Exercise materials:
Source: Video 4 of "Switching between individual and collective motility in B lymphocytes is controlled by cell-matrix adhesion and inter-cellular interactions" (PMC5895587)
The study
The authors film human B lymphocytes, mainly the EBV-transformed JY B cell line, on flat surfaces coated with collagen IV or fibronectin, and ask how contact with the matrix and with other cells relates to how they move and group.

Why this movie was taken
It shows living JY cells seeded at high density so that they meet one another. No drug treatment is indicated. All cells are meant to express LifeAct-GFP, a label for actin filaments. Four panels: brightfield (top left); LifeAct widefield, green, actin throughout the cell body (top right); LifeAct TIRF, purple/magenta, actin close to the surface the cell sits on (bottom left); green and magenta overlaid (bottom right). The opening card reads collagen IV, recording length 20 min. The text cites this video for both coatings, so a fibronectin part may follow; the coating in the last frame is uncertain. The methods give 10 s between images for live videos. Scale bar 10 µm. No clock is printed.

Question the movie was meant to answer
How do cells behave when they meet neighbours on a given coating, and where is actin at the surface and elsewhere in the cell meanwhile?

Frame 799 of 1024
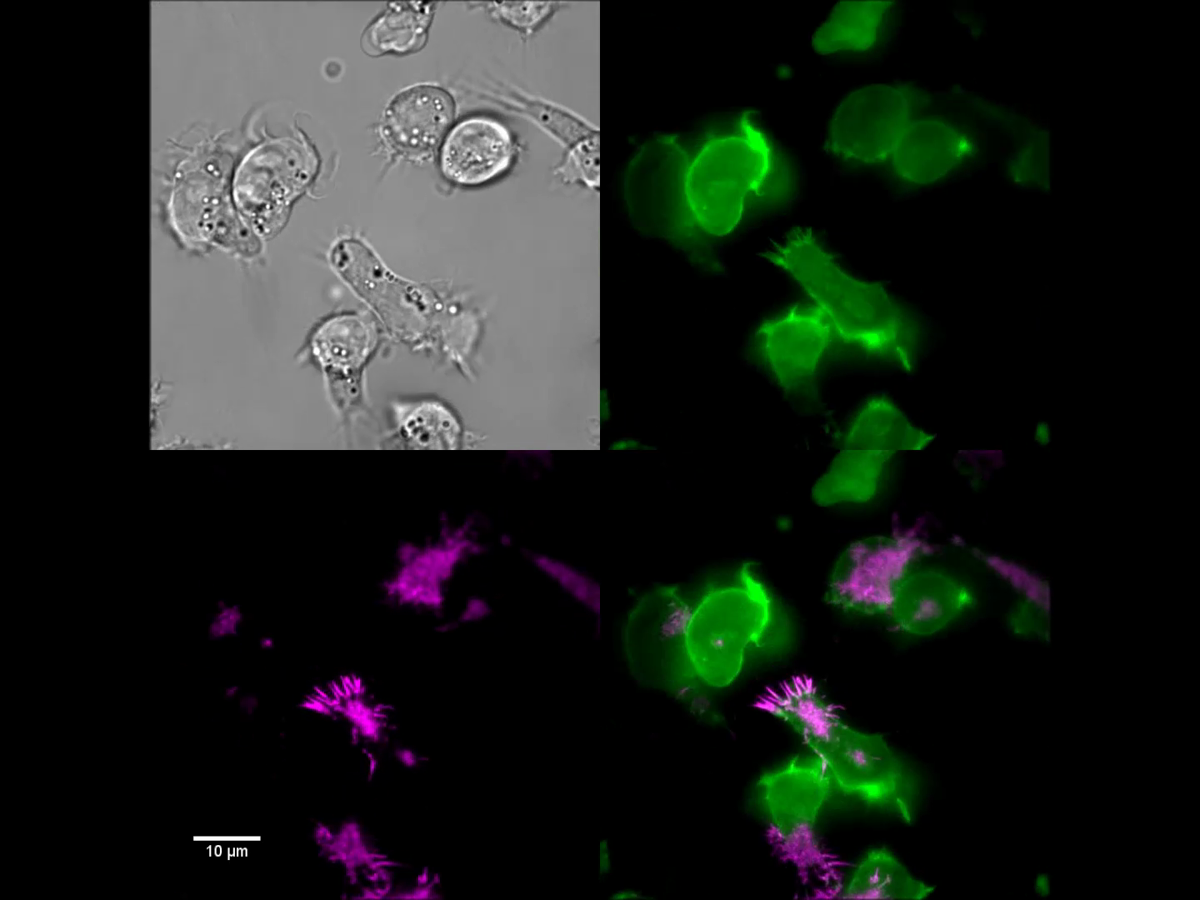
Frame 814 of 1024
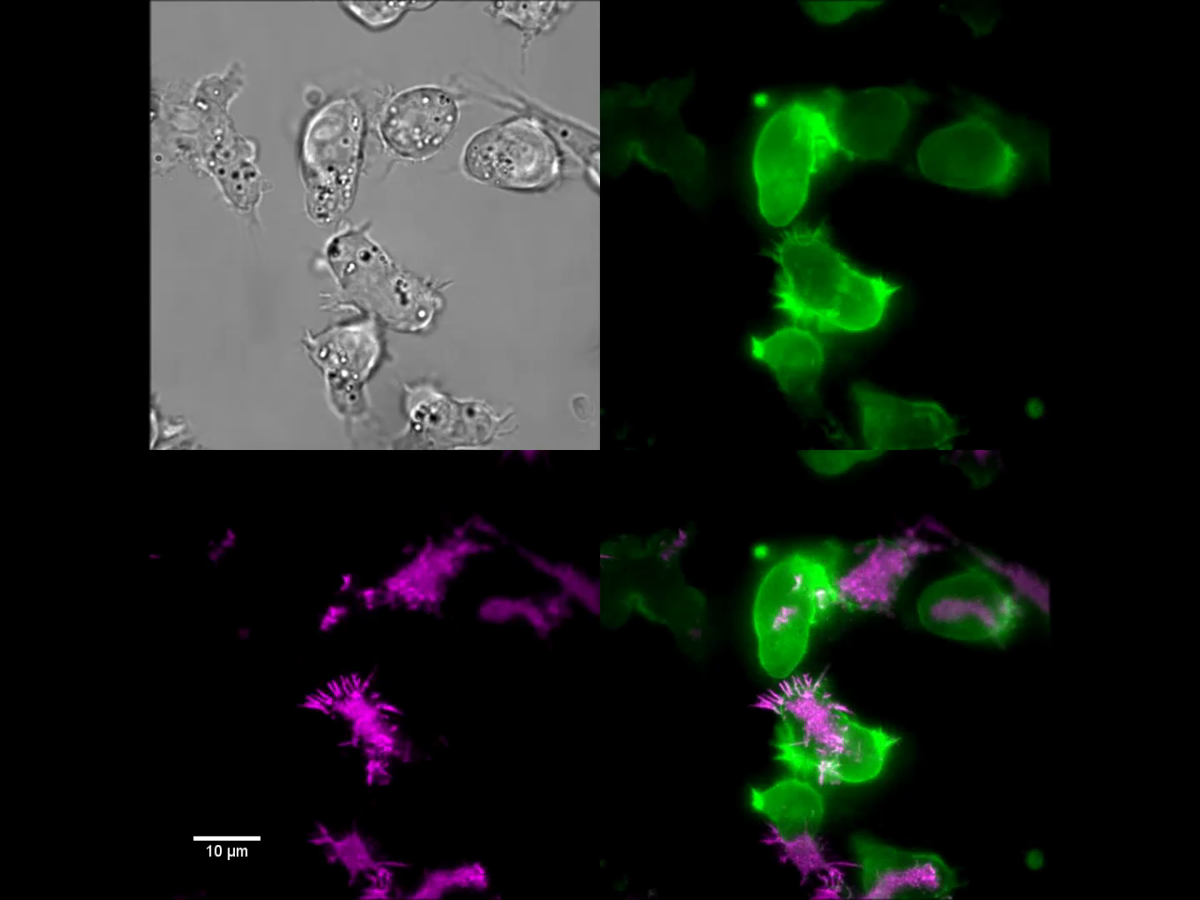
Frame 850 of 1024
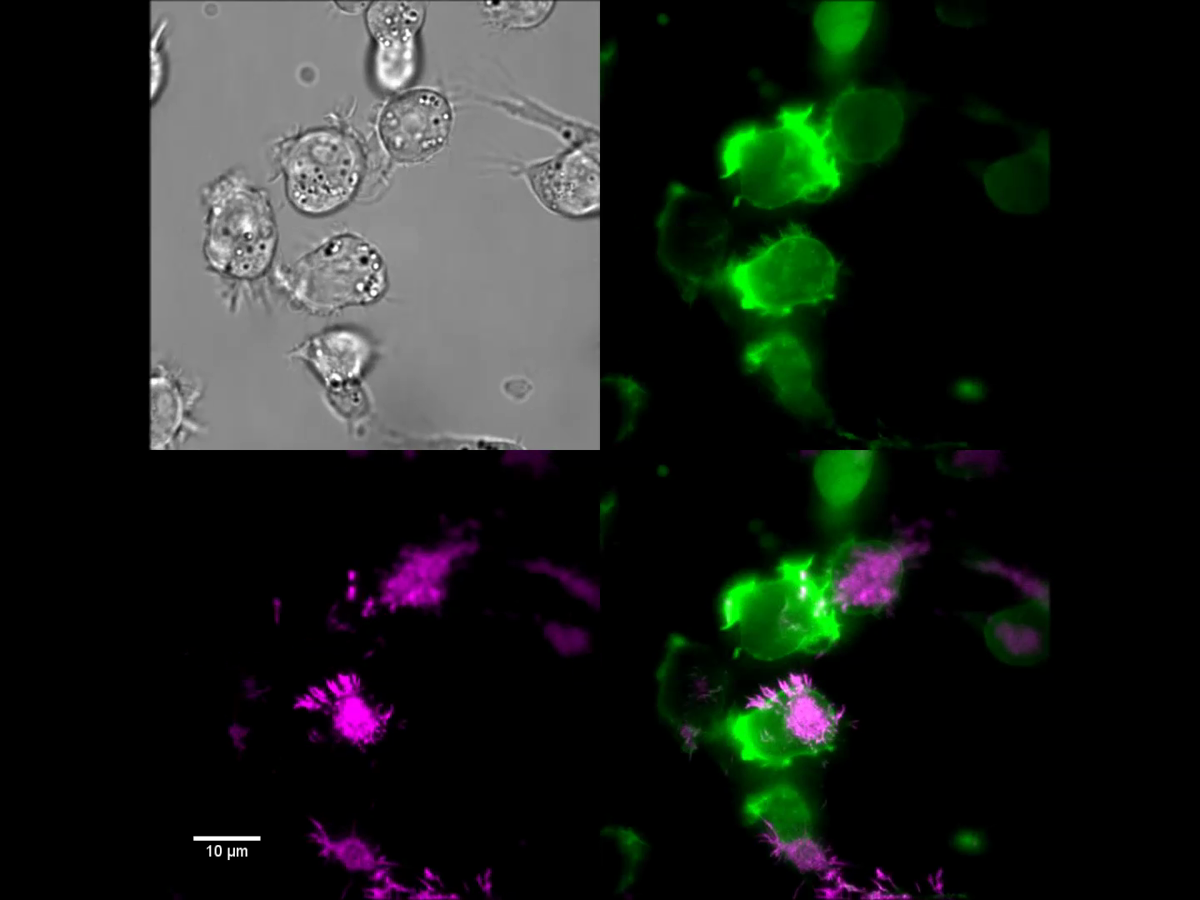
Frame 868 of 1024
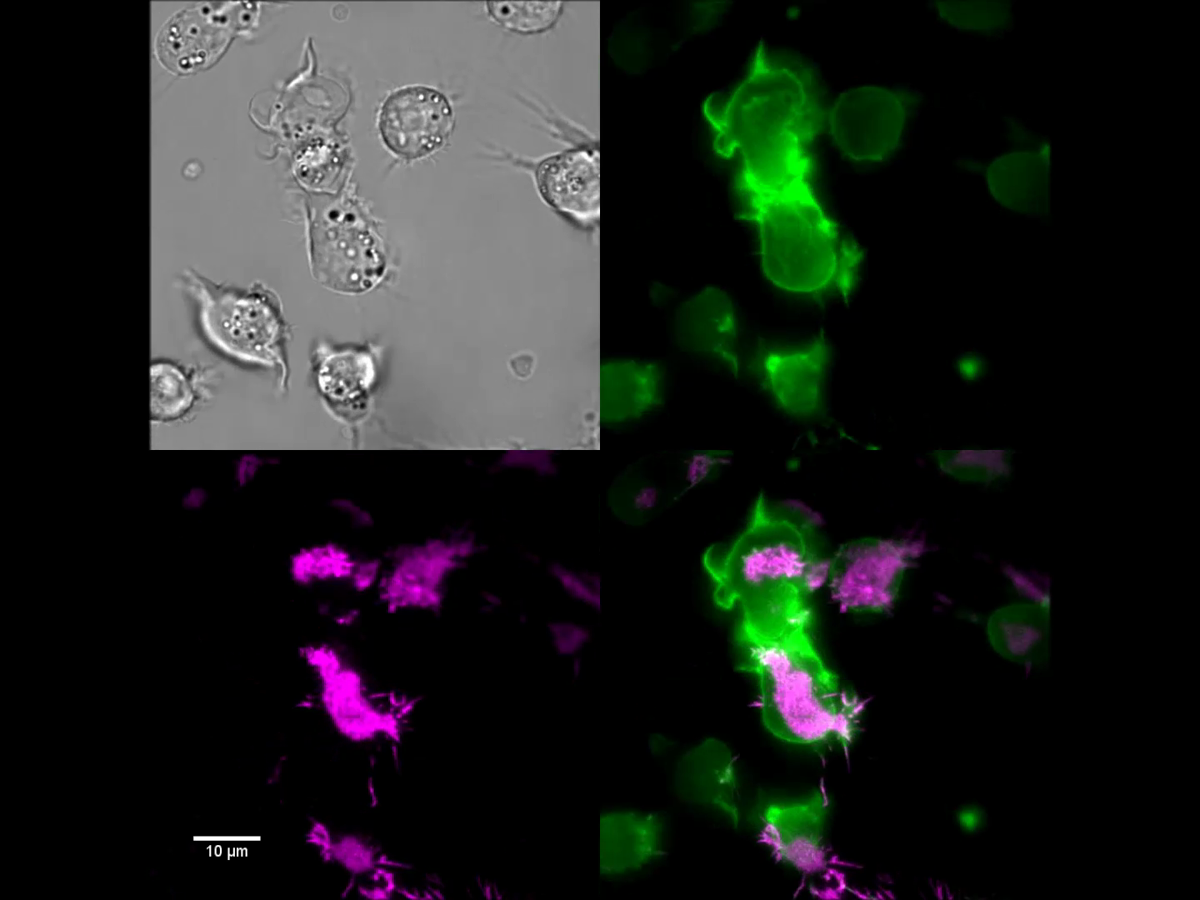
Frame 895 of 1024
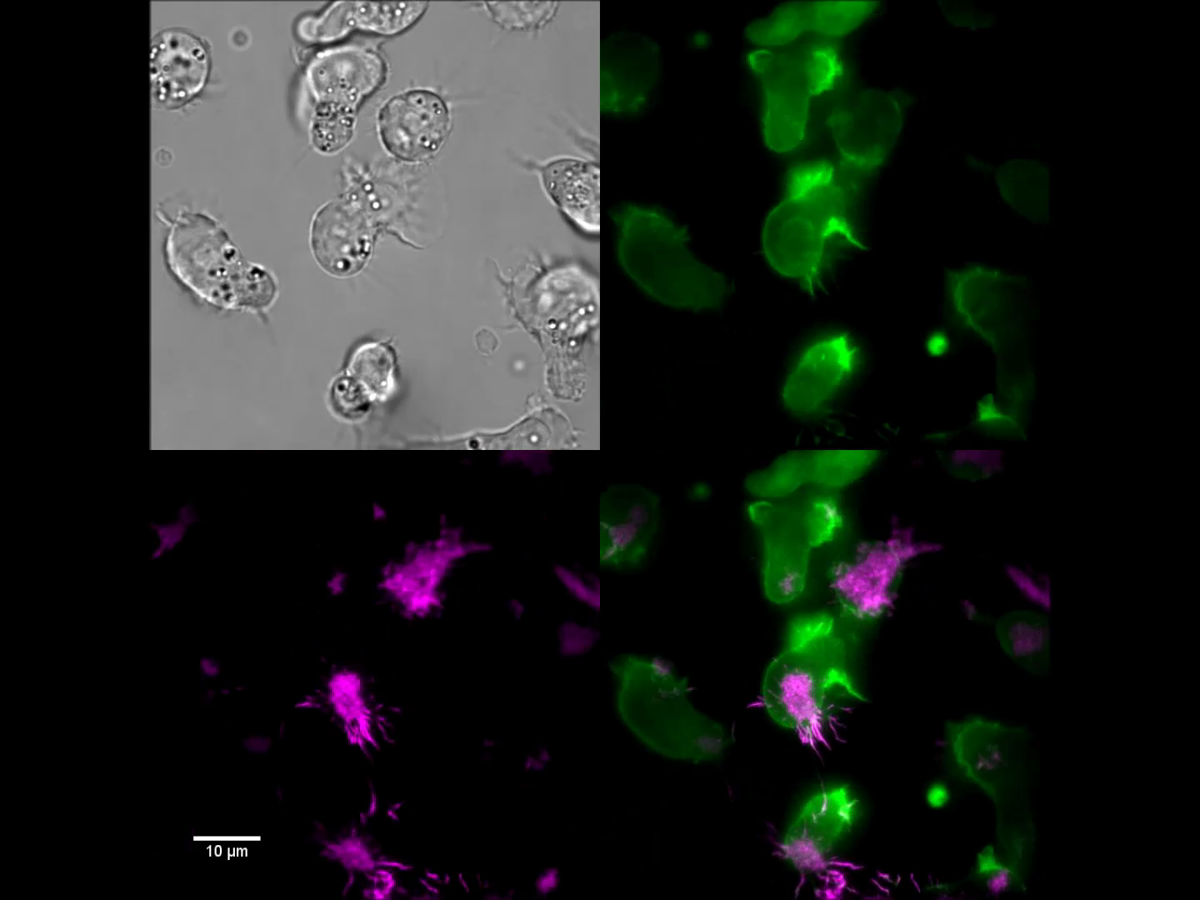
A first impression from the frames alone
Vesicle cluster switches ends before the fibre-rich rear becomes the front. Seen: from about 724 to 819 the dark vesicles lie mostly in the tapered end that carries the TIRF fibre fan. By 848 they lie in the body away from the fan, which is still present. By 868 the former fan end is the actin-rich side joined to the left cell. Established: in lymphocytes, organelles and the centrosome usually sit behind the nucleus toward the uropod. Inference: internal organisation may invert before the matrix contact does, so organelle position could predict the new front. Alternatively, the whole body may swing over a nearly fixed footprint, which would change polarity without rebuilding the cortex.

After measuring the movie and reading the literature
Vesicles did not switch ends before the front
In the one event filmed, a human B cell stuck to fibronectin by its tail swung its body around that tail and later pushed a new front out from it, and the dark vesicles nearest the tail moved into the new front only after actin had started to build there.

The decisive test, many reversals with labelled organelles, cannot be run here: there is one event in one cell, filmed every 10 s. What can be tested is whether the vesicles changed ends first. They did not.

A B lymphocyte on fibronectin often keeps its tail, the uropod, stuck to the matrix, as this paper reports. The first reader proposed that this cell's dark vesicles left the tail before the tail became the front. The fan of actin fibres marking the tail does not shift by more than about 0.5 pixel, under 0.1 um, in frames 761-845. Around it the body changes shape. The south-east lobe empties by about 440 s while a vesicle-poor lobe grows to the south-west. In still frames that resembles vesicles leaving the fan.

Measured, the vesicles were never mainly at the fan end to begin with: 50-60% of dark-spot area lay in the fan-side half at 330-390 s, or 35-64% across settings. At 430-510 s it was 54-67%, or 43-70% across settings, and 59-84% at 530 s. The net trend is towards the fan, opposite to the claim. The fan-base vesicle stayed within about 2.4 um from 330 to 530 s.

Required action:
What you should produce is an exact copy of the records, with the pictures left out.

Response area:
Source: Video 4 of "Switching between individual and collective motility in B lymphocytes is controlled by cell-matrix adhesion and inter-cellular interactions" (PMC5895587)
The study
The authors film human B lymphocytes, mainly the EBV-transformed JY B cell line, on flat surfaces coated with collagen IV or fibronectin, and ask how contact with the matrix and with other cells relates to how they move and group.

Why this movie was taken
It shows living JY cells seeded at high density so that they meet one another. No drug treatment is indicated. All cells are meant to express LifeAct-GFP, a label for actin filaments. Four panels: brightfield (top left); LifeAct widefield, green, actin throughout the cell body (top right); LifeAct TIRF, purple/magenta, actin close to the surface the cell sits on (bottom left); green and magenta overlaid (bottom right). The opening card reads collagen IV, recording length 20 min. The text cites this video for both coatings, so a fibronectin part may follow; the coating in the last frame is uncertain. The methods give 10 s between images for live videos. Scale bar 10 µm. No clock is printed.

Question the movie was meant to answer
How do cells behave when they meet neighbours on a given coating, and where is actin at the surface and elsewhere in the cell meanwhile?

Frame 799 of 1024
Frame 814 of 1024
Frame 850 of 1024
Frame 868 of 1024
Frame 895 of 1024
A first impression from the frames alone
Vesicle cluster switches ends before the fibre-rich rear becomes the front. Seen: from about 724 to 819 the dark vesicles lie mostly in the tapered end that carries the TIRF fibre fan. By 848 they lie in the body away from the fan, which is still present. By 868 the former fan end is the actin-rich side joined to the left cell. Established: in lymphocytes, organelles and the centrosome usually sit behind the nucleus toward the uropod. Inference: internal organisation may invert before the matrix contact does, so organelle position could predict the new front. Alternatively, the whole body may swing over a nearly fixed footprint, which would change polarity without rebuilding the cortex.

After measuring the movie and reading the literature
Vesicles did not switch ends before the front
In the one event filmed, a human B cell stuck to fibronectin by its tail swung its body around that tail and later pushed a new front out from it, and the dark vesicles nearest the tail moved into the new front only after actin had started to build there.

The decisive test, many reversals with labelled organelles, cannot be run here: there is one event in one cell, filmed every 10 s. What can be tested is whether the vesicles changed ends first. They did not.

A B lymphocyte on fibronectin often keeps its tail, the uropod, stuck to the matrix, as this paper reports. The first reader proposed that this cell's dark vesicles left the tail before the tail became the front. The fan of actin fibres marking the tail does not shift by more than about 0.5 pixel, under 0.1 um, in frames 761-845. Around it the body changes shape. The south-east lobe empties by about 440 s while a vesicle-poor lobe grows to the south-west. In still frames that resembles vesicles leaving the fan.

Measured, the vesicles were never mainly at the fan end to begin with: 50-60% of dark-spot area lay in the fan-side half at 330-390 s, or 35-64% across settings. At 430-510 s it was 54-67%, or 43-70% across settings, and 59-84% at 530 s. The net trend is towards the fan, opposite to the claim. The fan-base vesicle stayed within about 2.4 um from 330 to 530 s.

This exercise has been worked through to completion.